God the paranoia on this site is thick. It increases the value of Hyper-V to Microsoft clients, as their Linux virtual machines will run more efficiently in it. That's it. That's all. Relax. Breathe into a paper bag for a few minutes until you're under control again. The sky is not falling. Dogs and cats are not sleeping together.
Comment of the year
You are really funny! Actually, I'm the head of Open Source and Linux Strategy for Microsoft Corporation. I'm from Oakland, California.
Sam
sramji@microsoft.com
Sam, I mean this sincerely:
Microsoft has a long, long history of letting its mid-level managers and employees believe one thing, when the top managers intend something else, something very unfriendly and sneaky.
For example, Microsoft employees believed that they would be allowed to finish their work. But, in spite of strong opposition inside Microsoft, Windows Vista was released.
Other products released before they were finished:
Windows XP (Okay after SP2, a lot of grief before)
Windows ME
DOS 3.0
Since Microsoft has acted against the best interests of its customers in many ways in the past, people think that will happen this time.
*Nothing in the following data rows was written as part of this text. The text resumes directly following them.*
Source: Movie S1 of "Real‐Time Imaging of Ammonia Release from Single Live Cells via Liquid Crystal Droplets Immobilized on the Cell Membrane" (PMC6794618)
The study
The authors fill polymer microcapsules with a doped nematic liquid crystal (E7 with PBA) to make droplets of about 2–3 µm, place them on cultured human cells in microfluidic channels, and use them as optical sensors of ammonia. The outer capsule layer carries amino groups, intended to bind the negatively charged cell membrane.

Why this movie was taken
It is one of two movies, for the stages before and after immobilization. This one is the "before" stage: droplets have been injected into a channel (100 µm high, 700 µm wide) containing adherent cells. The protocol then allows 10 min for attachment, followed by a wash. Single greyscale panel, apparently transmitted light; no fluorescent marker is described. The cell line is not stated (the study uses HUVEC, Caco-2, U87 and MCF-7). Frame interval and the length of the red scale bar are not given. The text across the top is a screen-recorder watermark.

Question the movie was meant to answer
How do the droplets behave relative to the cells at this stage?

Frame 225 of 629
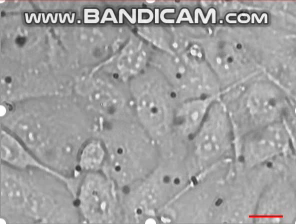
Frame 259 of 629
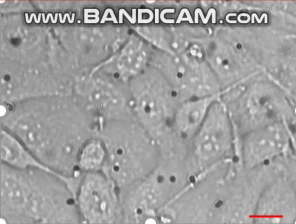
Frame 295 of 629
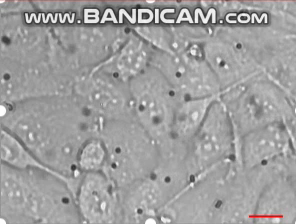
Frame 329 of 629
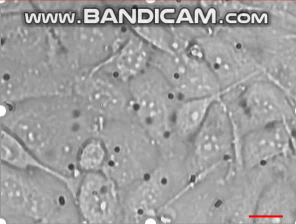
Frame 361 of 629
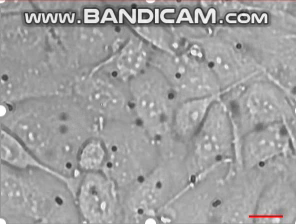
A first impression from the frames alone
Process doublet docks beside a bright spot, then swings one way into line with the process, its free end moving upstream. Seen: early on the doublet lies across the process. It creeps downstream along it until about frame 267 and stops with one end against a bright spot that stays fixed. From about 295 to 461 its long axis turns progressively through the vertical until it lies roughly along the process, and its centre shifts slightly upstream. Earlier notes recorded the turning but not its one-way course or its upstream sense. Inference: a pair pinned at its downstream end should trail with the flow, so an upstream swing suggests something more, such as a second bead zipping onto the process, local membrane or process movement, or recirculation behind the process. Brownian pivoting could also produce it by chance.

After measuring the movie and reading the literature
Bead pair pivots on a cell process
One pair of sensor droplets crosses a thin cell process, stops beside a bright spot and swings its free end against the flow, but two of two other pairs in the movie turn as far, so chance pivoting of a loosely held pair is enough to explain the turn, although a brief hold against the process remains possible.

Decisive tests for adhesion or cell activity (fixed cells, an actin inhibitor, neutral shells, a known time base) cannot be run on this file, and the tests that can be run are mixed. What follows concerns one pair, on one process, in one movie.

Seen: the pair turns and its free end moves against the flow. The recording refreshes about every 17 file frames. The pair begins beside the process on the lower-right and, between frames 189 and 259, crosses to the upper-left just above the bright spot; it does not just creep along it. The spot is fixed to about a pixel. From 259 to 461 the axis goes from 118° to 50°, the process lying at 36-40°. Until frame 409 the lower end stays near the spot while the upper end moves 4 px rightward; neighbours move leftward in 34 of 39 steps. The slight upstream centre shift is the geometry of a pivot.

Against the special reading: two of two other pairs turn as far. A pair over a flat area went from 236° to 174° in nearly the same frames with its centre almost still; a mobile pair turned over 200° one way. Equal windows reach this net turn in 56% and 62%, and resampled steps give 0.16 and 0.31. Over 155-461 the sign-flip p is 0.15. After 409 the lower end leaves the spot and the pair fades more than reference droplets do, so any alignment did not last.

Against my reading: the chosen window gives p=0.034, directedness 0.85 is never met by the mobile pair, and the last five angles span only 3°, unmatched in 60 overlapping windows of the other pairs. Two of those angles come from a faded pair. The slow pair may be anchored too, so it is an imperfect control. The largest step, -31°, falls on a small whole-image shift, but the other pairs turned only -2° and 0° then, so a jolt is not a good cause.

In Movie S2 seven elongated objects, mostly clumps, hold their axes within about 7°. That this pair was not yet firmly bound is inference.

The passages, supplement text and figures I read describe no such motion. End-held colloids pivoting under flow are known on glass, turning towards the flow (PMC10620997). What remains is one turn the other way, best read as chance pivoting of a loosely held pair, with brief contact with the process at about one in five to six.

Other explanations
1. Short-lived contact of the second droplet with the process (zipping), about 20%. For: final angle 10-15° from the process; turn opposes the flow; steady to 3° for five images, 0 of 60 windows elsewhere. Against: the lower end then leaves the spot and the pair fades by 481; the slow pair turned likewise with no process nearby; one event.
2. Jolt of stage or focus as cause of the -31° step, about 8%. For: same refresh as the 0.4-0.7 px image shift. Against: the other two pairs turned only -2° and 0° at that step; the turn had begun earlier; the shift biases the fit by at most 11° at full contrast, so a real step remains. My first estimate for this rival was too high.
3. Local recirculation or steering by the process, about 8%. Against: neighbours move leftward in 34 of 39 steps. Flow at the pair's own height was not mapped.
4. Membrane or process movement, about 4%. Against: the spot is fixed to about 1 px and the process line does not visibly move. Surface motion without visible movement is untested.
5. Pure fitting artefact, below 1%: visible in raw pixels.

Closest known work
PMC10620997 (opened by passages): prolate colloids stuck by one end to glass rotate in plane under microchannel flow and tend to align with it; rear-anchored ones swing through obtuse angles to trail. Same: elongated particle held at one end, pivoting in plane under flow. Differs: glass not cells, rods not droplet pairs, stepped flow rates, and turning towards the flow. What is left as new: one turn against the flow to near the line of a cell process, not separated from chance.
PMC8076158 (not opened, abstract only): bright-field measurement of translational and rotational Brownian motion of small anisotropic colloids; no cells or anchoring.
PMC6137606 (not opened, abstract only): polyelectrolyte microcapsules trigger membrane protrusions in A549 cells; about uptake, not pivoting.

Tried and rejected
A first fit with a 75th-percentile background was contaminated by slow droplets and replaced. Angles at 67-139 were dropped because a passing droplet overlaps the pair. Threshold moments wobble over 311-377 but are biased by the process (synthetic 110° and 30° came back as 88° and 40°). Shared rotation: step correlation -0.04 with the slow pair, 0.31 with the mobile pair. Jolt as common cause: others did not turn. My earlier remark that the slow pair has equal plateaus is withdrawn: its steadiest 5-image span is 10.7°. The first contact sheet in a check was mis-cropped.

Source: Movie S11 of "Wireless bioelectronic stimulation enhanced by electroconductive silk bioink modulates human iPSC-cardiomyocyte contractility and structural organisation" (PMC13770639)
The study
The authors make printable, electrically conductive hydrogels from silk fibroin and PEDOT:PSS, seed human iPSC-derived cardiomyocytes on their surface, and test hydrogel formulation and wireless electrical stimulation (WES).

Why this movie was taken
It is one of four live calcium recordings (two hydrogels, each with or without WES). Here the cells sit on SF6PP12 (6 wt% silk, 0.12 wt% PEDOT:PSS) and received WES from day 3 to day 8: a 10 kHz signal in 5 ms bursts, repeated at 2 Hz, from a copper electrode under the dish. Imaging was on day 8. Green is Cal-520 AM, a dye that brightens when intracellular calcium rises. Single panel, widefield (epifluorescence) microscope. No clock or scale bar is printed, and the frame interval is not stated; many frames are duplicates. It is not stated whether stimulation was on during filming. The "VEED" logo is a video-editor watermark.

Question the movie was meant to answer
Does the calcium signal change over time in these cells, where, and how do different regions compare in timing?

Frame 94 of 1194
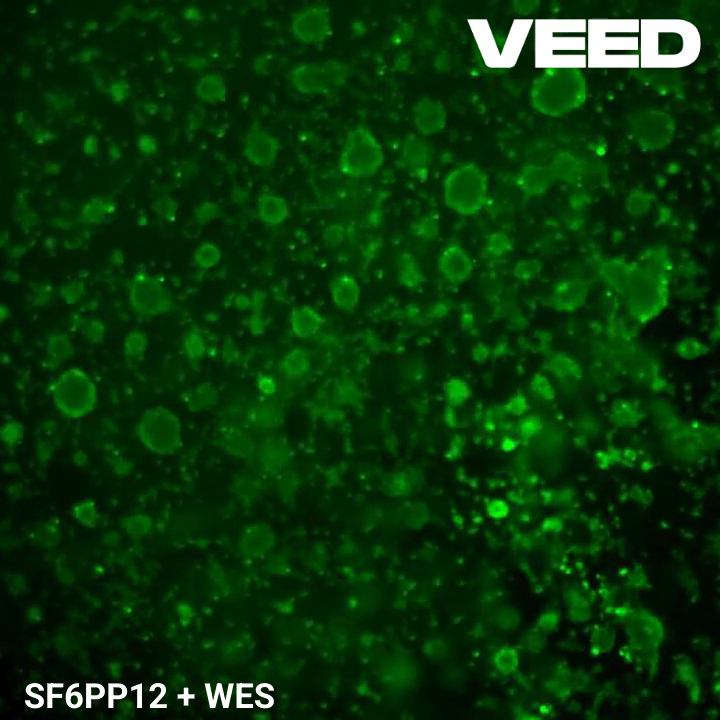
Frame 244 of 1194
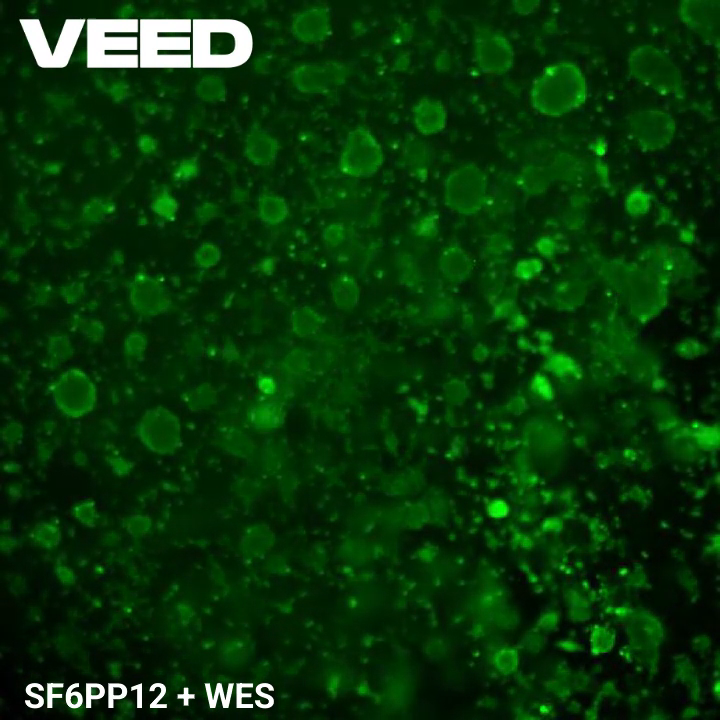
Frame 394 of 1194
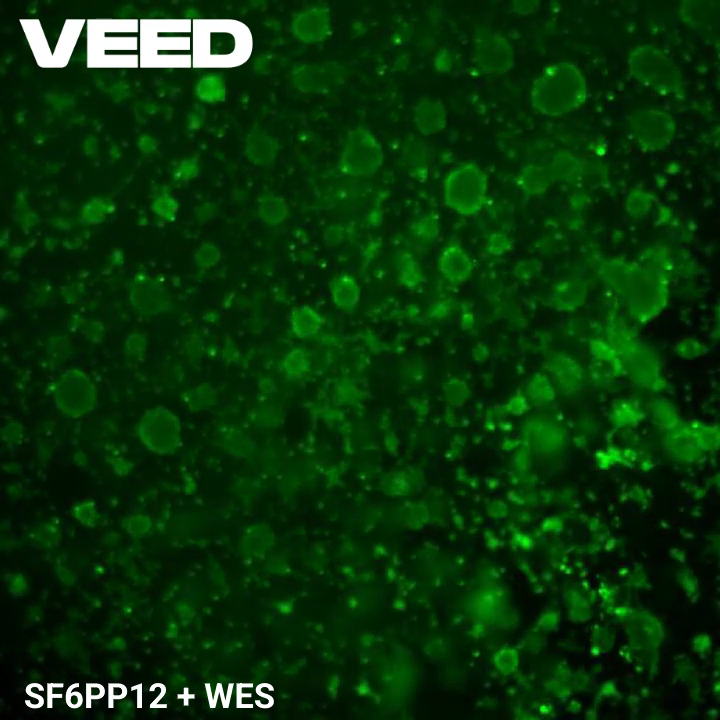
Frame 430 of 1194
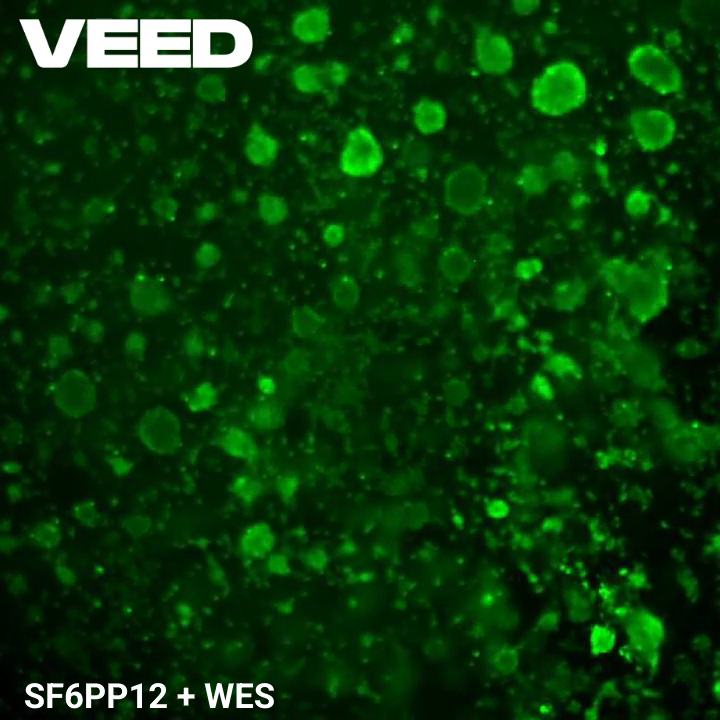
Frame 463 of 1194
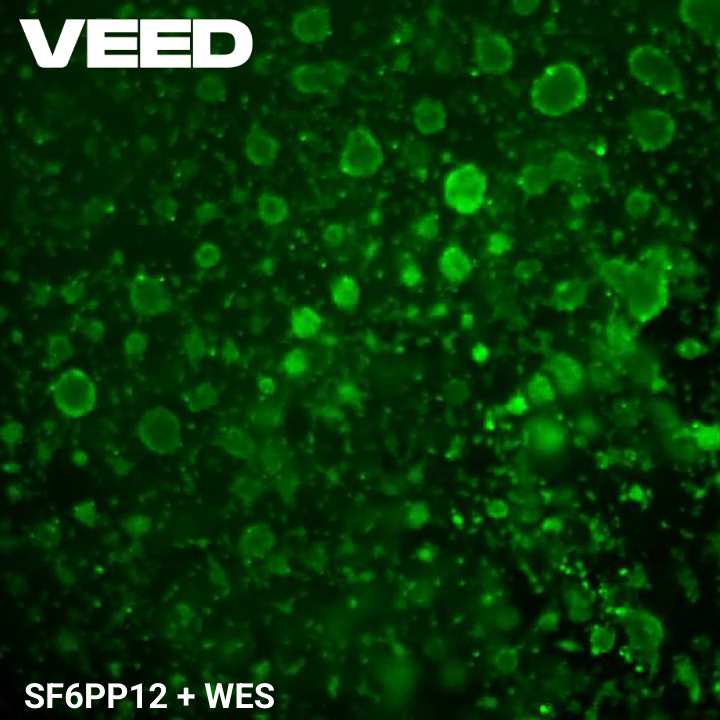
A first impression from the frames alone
A faster top cell drives the upper network with dropped beats and rate-dependent delay, like cardiac conduction block in a handful of round cells. The notes count fifteen beats of the top cell against nine of the network. Top-cell beats 50-72 frames after a network beat are never followed; those at 80 or more are. After the shortest followed interval (about 80 frames) the delay from the upper bodies to the left-hand body grows from about 11 to about 23 frames: at frame 273 the upper bodies are bright and the left-hand body dim, and it is bright by 307. Two clocks that only resemble each other should show neither a cut-off interval nor a delay that depends on it. From established physiology, poorly coupled heart cells recover excitability slowly and conduct early beats late. My inference is that a few weak gap-junction contacts limit this network, so synchrony here is set by junction recovery rather than by lack of excitability. The premature beat is a single example.

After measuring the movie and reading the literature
Dropped beats and late early-beats between heart-cell clusters
In one recording of human stem-cell heart cells, a network of bodies follows a faster-beating neighbour on 8 of 9 beats, ignores six beats that come too soon after its last one, and passes on the single earliest accepted beat late; the cause is untested.

What could not be tested comes first. The movie has no pacing, ablation, blocker or voltage signal, so who drives whom, and why beats fail, remain inference. Figure 7 of the paper, which shows this experiment, could not be opened. None of three other calcium movies shows the effect.

What is seen: a small body at the top fires 15 times and a network of 45 marked spots fires nine times. All nine network beats lie close to a top beat (p<0.002). The top leads on eight. On one of those, another body fired before both; on the ninth, at frame 900, the top has no lead. It is therefore the clear first mover on seven of nine.

Six top beats arriving 51-70.6 frames after a network beat are dropped, leaving no calcium rise in the nearest network bodies; those at 73.3 or more are followed. The gap is about the timing jitter, narrower than the reader's. Beats after a drop are late by construction, so the fair count is nine first attempts: six dropped, three followed, no overlap, p=0.012, in the same movie that suggested the idea.

The network's earliest accepted beat reaches the left body 23 frames after the upper bodies, against 10-14 on the other eight. Most of the excess lies in one gap, where delay runs 17, 10, 7, then 5-8 frames as intervals lengthen. That trend is borderline (p=0.057) and rests mainly on one beat.

Across all four links found in this movie, three drop beats and two show clean delay growth. The strongest was not in the reader's note: an unrelated pair with one drop at 96 frames and seven delays falling from 16.5 to 7.3 (rho -0.93, p=0.004). Another link has a cut-off with no delay growth. The top link's delay also tends to fall with interval, yet its earliest followed beat is ordinary, so the idea that dropping and slowing belong to separate links rests on one beat and stays weak.

Recovery-dependent conduction between weakly linked bodies fits best (0.75). Weak gap junctions as the cause are not shown (0.3): slow membrane recovery would give the same timings, and a close study of human heart-cell grafts favours field effects. That study already has dropped beats and lengthening delay in these cells with this dye. What remains new is a spontaneous example within one culture.

The paper's text averages peak delays over corresponding transients at two regions and mentions neither effect. In this recording delay depends on interval, so an averaged velocity may hide it. Stepped pacing of the top body would settle the question.

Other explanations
(1) Unconnected clocks: 0.02. Against: shift p<0.002, and no overlap at the cut-off. 
(2) Network is its own pacemaker, entrained or phase-reset by the top: 0.13. For: frame 900 without a top lead, irregular top cycles of 60-118 frames. Against: network fires with the top on 9 of 9. 
(3) Hidden third source: 0.1. For: frames 900 and 418, off-field and under-logo tissue unseen, (358,27) early at 900. Against: top fires alone six times, with (259,70) following 15 of 15. 
(4) Arithmetic artefact (delay = period minus interval): rejected, interval+delay varies with CV 0.17-0.26. 
(5) Uniform slowing by premature beats: disfavoured; on the one early beat near bodies keep their offsets and most added delay is in one gap. 
(6) Pacing by WES while filming: unlikely. For: not excluded, since frame rate is unknown and the 2 Hz period in frames cannot be set. Against: no clear locking at nine trial periods, bodies at unrelated rates, Methods say spontaneously beating. 
(7) Field-effect or hydrogel-mediated coupling rather than gap junctions: a mechanism within the best reading, about 0.15; untested here, argued for hiPSC-CM grafts in PMC12477673.

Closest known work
Nearest, PMC12477673 (opened): Cal-520 imaging of hiPSC-CM tissue in rabbit heart; intermittent entrainment at 2:1 to 4:1, one Wenckebach-like preparation, field-effect coupling favoured. Same: dropped beats and lengthening delay in the same cell type and dye. Left as new here: it occurs spontaneously between bodies in one culture on a conductive hydrogel, with delay plotted against interval; one recording. 
PMC12900431 (opened): hiPSC-CM spheroids paced by light, phase resetting, locking and refractory block; imposed pacing. 
PMC3123623 (opened): cardiomyocytes linked by fibroblasts, slow conduction and lost synchrony; no interval dependence in passages read. 
PMC4585316 (opened): slow conduction in stem-cell cardiomyocyte strands, no block. 
PMC4710702 (opened): regional calcium synchrony in IPS-CM clusters; passages read do not treat block. 
PMC4267181 (abstract only): simulated premature impulses and block at low gap-junction conductance. 
Rate-dependent delay and Wenckebach or 2:1 block are textbook (established knowledge).

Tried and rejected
Phase locking of the top body to nine fixed periods: nothing clear, and not decisive. Residual calcium as predictor of block: overlaps (blocked at 11.4, followed at 12.5 grey levels). Reset of the top body: cycles 60-118 after followed and 67-84 after blocked beats, no clear shift. U2 to U2b delay: no trend. Corrected from my first draft: the top-link trend (rho -0.74) is NOT due to the frame-900 beat; dropping it from the listed values of a check leaves rho about -0.75 (hand calculation, n=7), so 'unchanged delay at the top link' was too strong. Dropped-beat links in three other movies: none, though the same search finds four links in the main movie. Fig. 7: not available.

I listened to this interview of you: Sam Ramji of Microsoft Tells all. It's obvious that you are intelligent and well-meaning. I would tend to trust anything you say if you have control over it. However, I think it is likely that you have no control. I'm guessing that it is likely that some vicious Microsoft top manager has some plan to cause trouble.
Why do I think that? Because sneaky behavior by Microsoft has cost me tens of thousands of dollars over the years.